这就是ansible命令执行出问题了,用ansible –version也报这个错
尝试更新了ansible到最新版:
$ sudo pip install ansible-2.9.2.tar.gz
$ ansible --version
没问题了,继续安装也没有问题,用ansible分发Docker等文件到node节点都成功了,但在分发kubeadm的时候报错:
TASK [kubernetes/node : install | Copy kubeadm binary from download dir] ***************************************************************************************************************************************
Wednesday 11 December 2019 20:10:02 +0800 (0:00:00.250) 0:08:57.314 ****
skipping: [master1]
fatal: [node4 -> 128.160.184.112]: FAILED! => {
“changed”: false,
“cmd”: “sshpass”,
“rc”: 2
}
MSG:
[Errno 2] No such file or directory
我查了一下k8s/roles/kubernetes/node/tasks/install.yml文件:
- name: install | Copy kubeadm binary from download dir
synchronize:
src: "{{ local_release_dir }}/kubeadm-{{ kubeadm_version }}-{{ image_arch }}"
dest: "{{ bin_dir }}/kubeadm"
compress: no
perms: yes
owner: no
group: no
delegate_to: "{{ inventory_hostname }}"
tags:
- kubeadm
when:
- not inventory_hostname in groups['kube-master']
其中src貌似是/tmp/releases,看了一下,存在以下文件:
calicoctl cni-plugins-linux-amd64-v0.8.1.tgz helm hyperkube-v1.15.5-amd64 images istioctl kubeadm-v1.15.5-amd64
那应该是有 kubeadm-v1.15.5-amd64文件,为何会报错[Errno 2] No such file or directory?

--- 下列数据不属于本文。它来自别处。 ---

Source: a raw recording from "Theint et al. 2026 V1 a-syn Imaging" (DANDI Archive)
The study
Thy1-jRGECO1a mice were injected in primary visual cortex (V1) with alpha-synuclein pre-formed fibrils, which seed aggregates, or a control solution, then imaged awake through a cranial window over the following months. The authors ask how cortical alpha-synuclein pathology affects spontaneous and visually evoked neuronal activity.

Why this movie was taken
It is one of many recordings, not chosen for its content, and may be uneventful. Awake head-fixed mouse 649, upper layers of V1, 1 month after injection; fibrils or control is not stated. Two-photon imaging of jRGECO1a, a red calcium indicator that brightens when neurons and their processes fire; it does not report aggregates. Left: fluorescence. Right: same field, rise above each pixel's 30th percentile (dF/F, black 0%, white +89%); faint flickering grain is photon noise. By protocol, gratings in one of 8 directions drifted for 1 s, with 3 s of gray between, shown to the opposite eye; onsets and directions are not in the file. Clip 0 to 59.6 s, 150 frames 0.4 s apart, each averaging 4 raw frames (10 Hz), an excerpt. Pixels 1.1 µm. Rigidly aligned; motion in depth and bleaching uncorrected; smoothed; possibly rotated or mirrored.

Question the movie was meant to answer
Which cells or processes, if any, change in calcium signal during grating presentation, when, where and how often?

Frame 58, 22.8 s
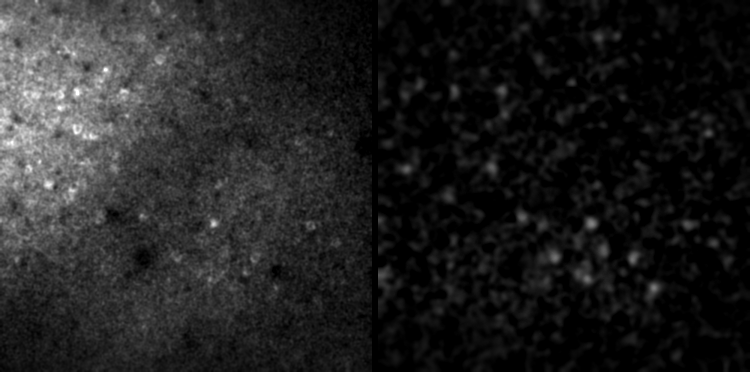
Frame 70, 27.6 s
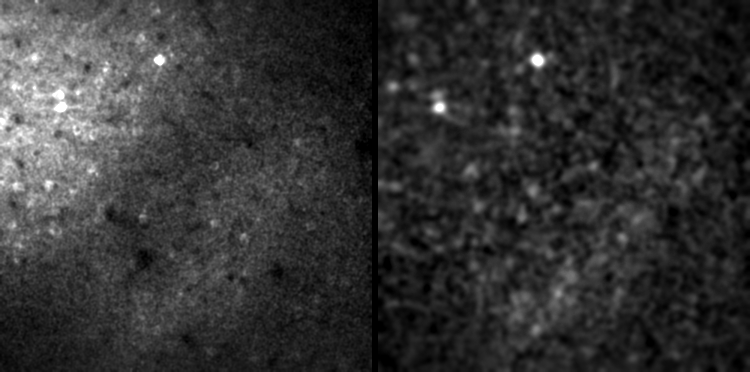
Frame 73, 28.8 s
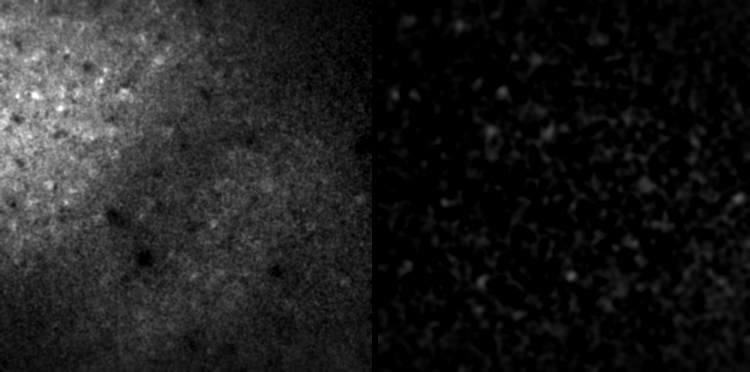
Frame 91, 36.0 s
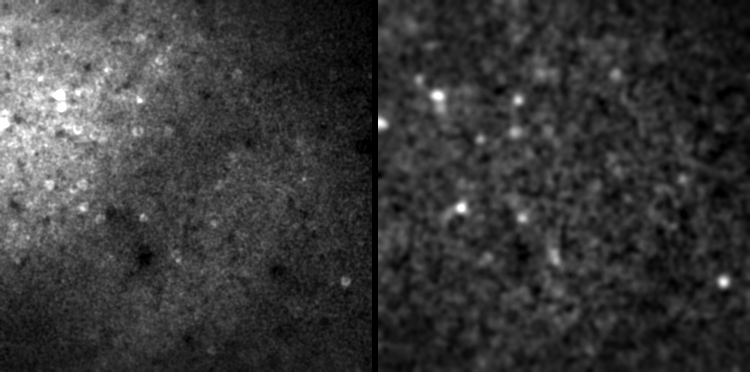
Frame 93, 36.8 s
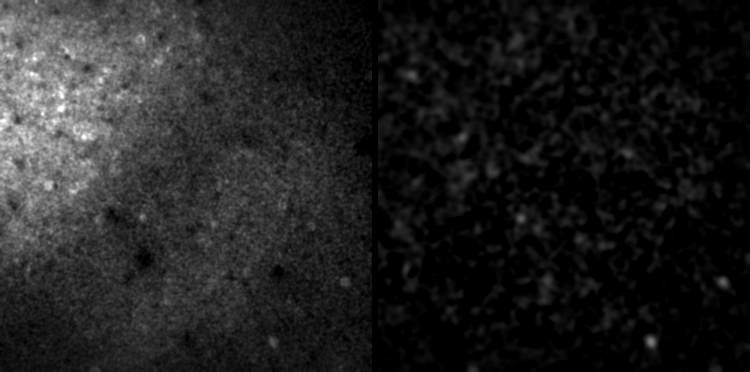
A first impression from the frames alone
A second, weaker site on the dimmer side may follow the repeating cell's rhythm. Near one spot, a rise is visible at 18.4 (faint), 30.4, 34.0, 42.4, 45.6 (faint), 46.4, 50.8 and 54.4 s, all close in phase to the repeating cell's responses. It also rises off phase at 16.8 s and is absent in the 38.8 and 58.4 s frames. The notes name only one neuron that keeps the rhythm. A weak, mostly phase-locked partner far from it would show that reliable drive is not confined to the brighter neuropil. The centre shifts slightly and looks double at 42.4 s, so two neighbours may be alternating, perhaps with different tuning.

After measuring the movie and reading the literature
Two neighbouring spots; one follows the grating rhythm
The flickering spot on the dim side of the image is really two neighbouring small sources about 9 micrometres apart: one brightens every 4 seconds in step with a strong, distant cell, as expected for a response to the moving stripes, while its neighbour shows no clear rhythm of its own in this one-minute clip.

Two limits come first. Grating onsets and directions are not in the file, so visual drive is inferred and tuning is untested; and this is one pair in one 60-s clip.

The first reader saw one weak site on the dim side that mostly followed the repeating cell, and suspected a double. It is double. Peaks fall at two positions 9-10 um apart, event averages give two compact footprints, and at 42.4 s both are lit; raw fluorescence shows the same pair. Their traces are near zero correlated after local filtering but 0.18-0.29 with plain apertures, so they are distinct in place, not proven independent in time. The listed rises at 16.8 (off phase), 30.4, 45.6, 46.4 and 50.8 s belong to the right source, A; 18.4, 34.0 and 54.4 s to the left one, B.

B carries the rhythm. Its best period is 4.0 s, the protocol's interval, at the repeating cell's phase within 0.05 s. Random rotation of each 4-s block gives p of about 1e-5. Its peak falls in the same three of ten bins in 13 of 15 cycles, though only 9 of 15 trials pass 2 s.e. singly. Its share of variance, 0.38, exceeds the best pixel anywhere in 60 rotated maps, 0.28. The lock survives changes of aperture, local subtraction and removal of whole-field brightness. The repeating cell is the positive control (15 of 15); the spontaneous movie reaches only 0.14, and 3 of 4 other grating movies contain locked sites.

A fails the same test (p = 0.076) and is less locked than B (difference 0.30, CI 0.12-0.45). Yet 4 of its 7 events fall near the response phase, and a half-strength lock would be missed about half the time. A may be spontaneous, unreliable or direction-selective.

Could processing make this? Four-frame averaging and smoothing cannot create a 4-s rhythm at one spot beside a flat ring. Smoothing does blur the pair and probably feeds the weak correlation; baseline choice does not matter, since the test used the fluorescence panel. The excerpt limits it to 15 cycles. A stimulus-locked depth shift is unlikely, not excluded.

Reliable drive is thus not confined to the bright neuropil: B shows it; weaker dim-side sites are uncertain. This is ordinary. Mouse V1 neighbours often differ (PMC4974656), a minority respond to gratings, and some types are broadly tuned (PMC8397766; PMC4460767). The source paper could not be read. Nothing here bears on alpha-synuclein.

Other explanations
1. One cell or one moving source (about 0.06). For: the points flank one dark patch, and plain-aperture traces correlate at 0.18-0.29, above filtered random pairs 9 px apart (-0.25 to 0.10; not the same measure). Against: separate footprints, each lit without the other, both lit in frame 107.
2. Chance timing. For B below 0.01: p about 1e-5 and above the whole-map control of 60 rotations. For A it is an adequate account (p = 0.076).
3. Screen light or stimulus-locked depth movement (about 0.03). Against: whole-field brightness has 0.007 of its variance at 4 s, surrounding ring mean 0.03, lock 0.32 after regression. A local depth shift at one tiny site is not excluded.
4. Neuropil leaking into B (about 0.05). Against: lock is stronger with local subtraction (0.38) than without (0.21-0.30).
5. The reader's single partner with occasional off-phase events (about 0.05). Against: the 16.8 s event lies at A.
6. Both visually driven, A more narrowly tuned or less reliable (about 0.35; compatible with the best explanation). For: 4 of 7 A events near phase. Against: phase test p = 0.076. Not decidable without directions; a half-strength lock is missed about half the time. True alternation by tuning is untested.

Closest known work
Nearest, PMC4974656 (opened, passages): mouse V1 tuning is only weakly clustered (length constant 38 um) amid substantial diversity. Same: neighbouring V1 cells can respond differently. Differs: measured tuning, identified cells, no injection. Left as new: only one more unmeasured example.
PMC8397766 (opened, passages): 29% of V1 neurons respond to drifting gratings; GAD2+ cells responsive to gratings mostly broadly tuned. Same: a responsive minority. Differs: logged stimuli.
PMC4460767 (opened, passages): VIP and PV cells broadly tuned in V1. Differs: identified types; B's type is unknown.
PMC5519560 (opened, passages): neuropil responds to gratings more reliably than somata; bears on rival 4.
PMC7018721 (opened, passages): sparse responses to natural images; background.
PMC8643497 (opened): in vivo alpha-synuclein cortical imaging; the words searched hit only its reference list.

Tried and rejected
The first position used for the repeating cell (77,168) was wrong; its trace and correlations in a check are discarded, corrected to (77,129) from a check. My first claim that A and B are uncorrelated did not survive a plain-aperture check (0.18-0.29) and is withdrawn. A 32-s repeat of trial responses, as a fixed order of 8 directions would give: lag-8 correlations -0.29 (B), -0.03 (repeating cell), -0.16 (A), 7 pairs; no evidence. Shared trial strength between B and the repeating cell: 0.23, and 0.12 after removing the mean cycle; so a common rhythm, no private link shown. B is not the only dim-side locked site: (146,216) at 3.6 s, (179,255) and (121,203) near 2.3 s, shares 0.19-0.23, but that range overlaps the whole-map chance maximum (95th percentile 0.20, maximum 0.28) and a 4.8-s control of 0.21 in the spontaneous movie, so these weaker sites are uncertain. Matching the field across the same mouse's movies failed.

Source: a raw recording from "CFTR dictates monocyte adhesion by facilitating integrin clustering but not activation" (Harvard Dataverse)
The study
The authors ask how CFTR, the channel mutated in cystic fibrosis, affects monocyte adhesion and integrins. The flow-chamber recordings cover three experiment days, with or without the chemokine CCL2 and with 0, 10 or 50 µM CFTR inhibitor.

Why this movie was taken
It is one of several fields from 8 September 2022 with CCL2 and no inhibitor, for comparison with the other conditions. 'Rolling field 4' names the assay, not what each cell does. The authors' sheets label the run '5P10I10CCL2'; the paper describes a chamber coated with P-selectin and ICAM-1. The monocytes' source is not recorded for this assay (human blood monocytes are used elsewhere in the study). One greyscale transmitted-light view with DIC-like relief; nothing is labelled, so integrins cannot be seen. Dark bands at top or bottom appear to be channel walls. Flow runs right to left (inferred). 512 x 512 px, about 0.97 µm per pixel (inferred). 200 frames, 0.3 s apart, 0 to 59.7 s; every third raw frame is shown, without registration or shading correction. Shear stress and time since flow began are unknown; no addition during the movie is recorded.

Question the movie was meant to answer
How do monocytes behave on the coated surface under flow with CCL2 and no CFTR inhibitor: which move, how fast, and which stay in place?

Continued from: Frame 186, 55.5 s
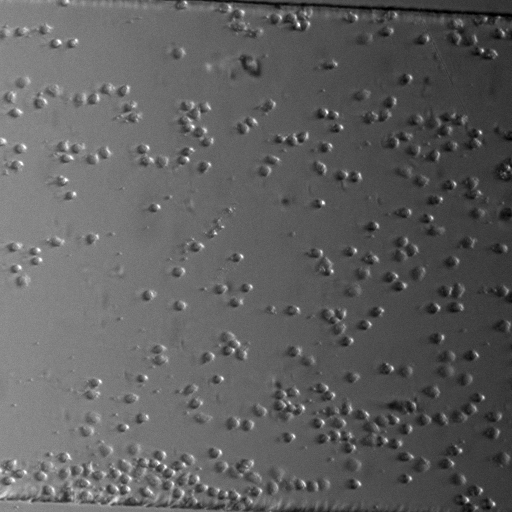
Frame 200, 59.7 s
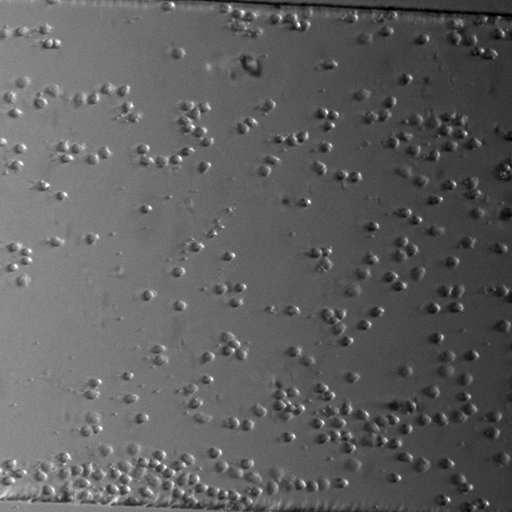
The monocytes end the minute much as they began, rolling or holding, with P-selectin bonds probably still turning over under the rollers. The ragged roller covers about 18 µm in 4.2 s (4.4 µm/s) against 8–9 µm for its rounder neighbour, so their difference persists, while most others creep 7–13 µm (2–3 µm/s). In the turning pair, the rear cell gains again (about 13–15 against 7–8 µm) and now touches the front one.

One roller near the lower crowd advances about 25 µm and meets a held cell; another, in mid-field, probably does the same. Neither has been there long enough to count as arrested. On the upstream side, two monocytes go from view without clear matches and probably detached.

Over the minute, most cells held, consistent with integrin–ICAM-1 arrest established before recording, though this is not proven. At the upper wall a cell still sits where a roller stopped at 19.5 s; this is the only convincing candidate for new arrest. At least nine cells that had held for 14 s or more let go. With CFTR uninhibited and CCL2 present, new arrest was therefore rare in this field, and loss of an existing hold was at least as common.

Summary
P-selectin bonds that form and break quickly probably let the monocytes roll. CCL2-switched β2 integrins gripping ICAM-1 could hold others still, but neither molecule is visible. A few hundred cells were on the surface at 0 s, and throughout the minute only about 8–10% of those tracked moved at 1 µm/s or more, mostly at 1–6 µm/s. Rollers passed or left held neighbours, although contact often slowed them; one stood nearly still behind a cluster for about 8 s before leaving at 23.4 s. Rollers also lost their tethers and were apparently caught again 30–100 µm downstream (2.1–2.4, 40.5 and 51.3–51.6 s). Holding was not permanent either. At least nine monocytes that had kept their place for 14 s or more let go: some vanished (14.7, 28.8, 41.7 and 42.9 s), others became rollers (23.1 s; the end of the curved mid-field chain from about 28 s). One roller along the upper wall stopped at 19.5 s and stayed for at least 19 s, the only convincing candidate for new arrest.

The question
Partly answered. With CCL2 and no inhibitor, about nine in ten tracked monocytes stay in place at any moment; the rest roll, mostly at 1–6 µm/s, with stretches at 7–9 µm/s and brief faster skips. The movie cannot show when or how the held cells stopped, whether integrins hold them, or what CCL2 or CFTR contributes. Another CCL2 recording of the same day, field 2, shows the same stretch of chamber: about 40% of its cells sit where cells sit here (4–5% expected by chance), so many held cells probably outlast one recording. Measured alike, the moving share was 2–7% and 17–22% in two other CCL2 fields, but 33–38% and 7–11% in two fields without CCL2. Fields differ too much for single ones to reveal an effect; that needs all replicates, known shear and time since loading.

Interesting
1. Creep foretells release. Eight held cells that later let go were already slipping at 0.06–0.17 µm/s in the first 14 s, against a median of 0.007 µm/s for 210 cells that stayed (95% below 0.034, first 18 s). A dwindling set of bonds, selectin or weakly activated integrin, could explain both slip and loss. Confidence is high for the difference, low for mechanism. Test: track creep and dwell time with β2-integrin or P-selectin blockade.

2. New arrest was rare. In neutrophils on P-selectin under flow, extension of β2 integrins over the cell needed at least 30 s (PMC9692129), so monocytes crossing the field may have had too little contact time. The one candidate stopped at the wall against held cells, where shelter could suffice. Confidence is moderate for rarity, low for cause. Test: follow single cells for minutes and image activated integrin.

3. Neighbouring rollers keep different speeds: the ragged cell outpaces its rounder neighbour from 52.2 to 59.7 s. Cells may differ in PSGL-1, microvilli or activation, though coating could vary. Confidence is high for the difference, low for cause. Test: label PSGL-1 and activated integrin, map the coating and track speeds.

通过grep -r -e “kube_version” .
我发现存在kube_version=1.15.3的配置文件,试了一下,修改了以下文件:
vi ./k8s/roles/kubespray-defaults/defaults/main.yaml
vi ./k8s/inventory/sample/group_vars/k8s-cluster/k8s-cluster.yml
修改kube_version从1.15.3改为1.15.5
重新执行.install.sh仍然报上述错误。
那应该就是ansible执行脚本和ansible版本不兼容导致的,退回到2.7.12版本:
卸载ansible
$ sudo pip uninstall ansible
重新安装2.7.12版本
$ sudo pip install ansible-2.7.12.tar.gz
$ ansible –version
又出现NameError: name ‘platform_system’ is not defined
更新setuptools:
$ sudo pip install -U setuptools
或离线安装
$ sudo pip install setuptools-42.0.2-py2.py3-none-any.whl
重装requests,用离线包中的requests==2.22.0版本还是不行,安装旧版requests:
pip install requests-2.6.0-py2.py3-none-any.whl
成功执行ansible –version
再执行./install.sh发现kubeadm分发下去了,安装成功。
PS:
遇到安装问题,看安装日志,然后根据关键字查找文件夹下所有文件中某字符,很有用:
$ grep -r -e "kubeadm binary" ~/kubesphere-all-offline-v2.1.0
可以大致找到报错信息所对应的的脚本,再跟踪问题。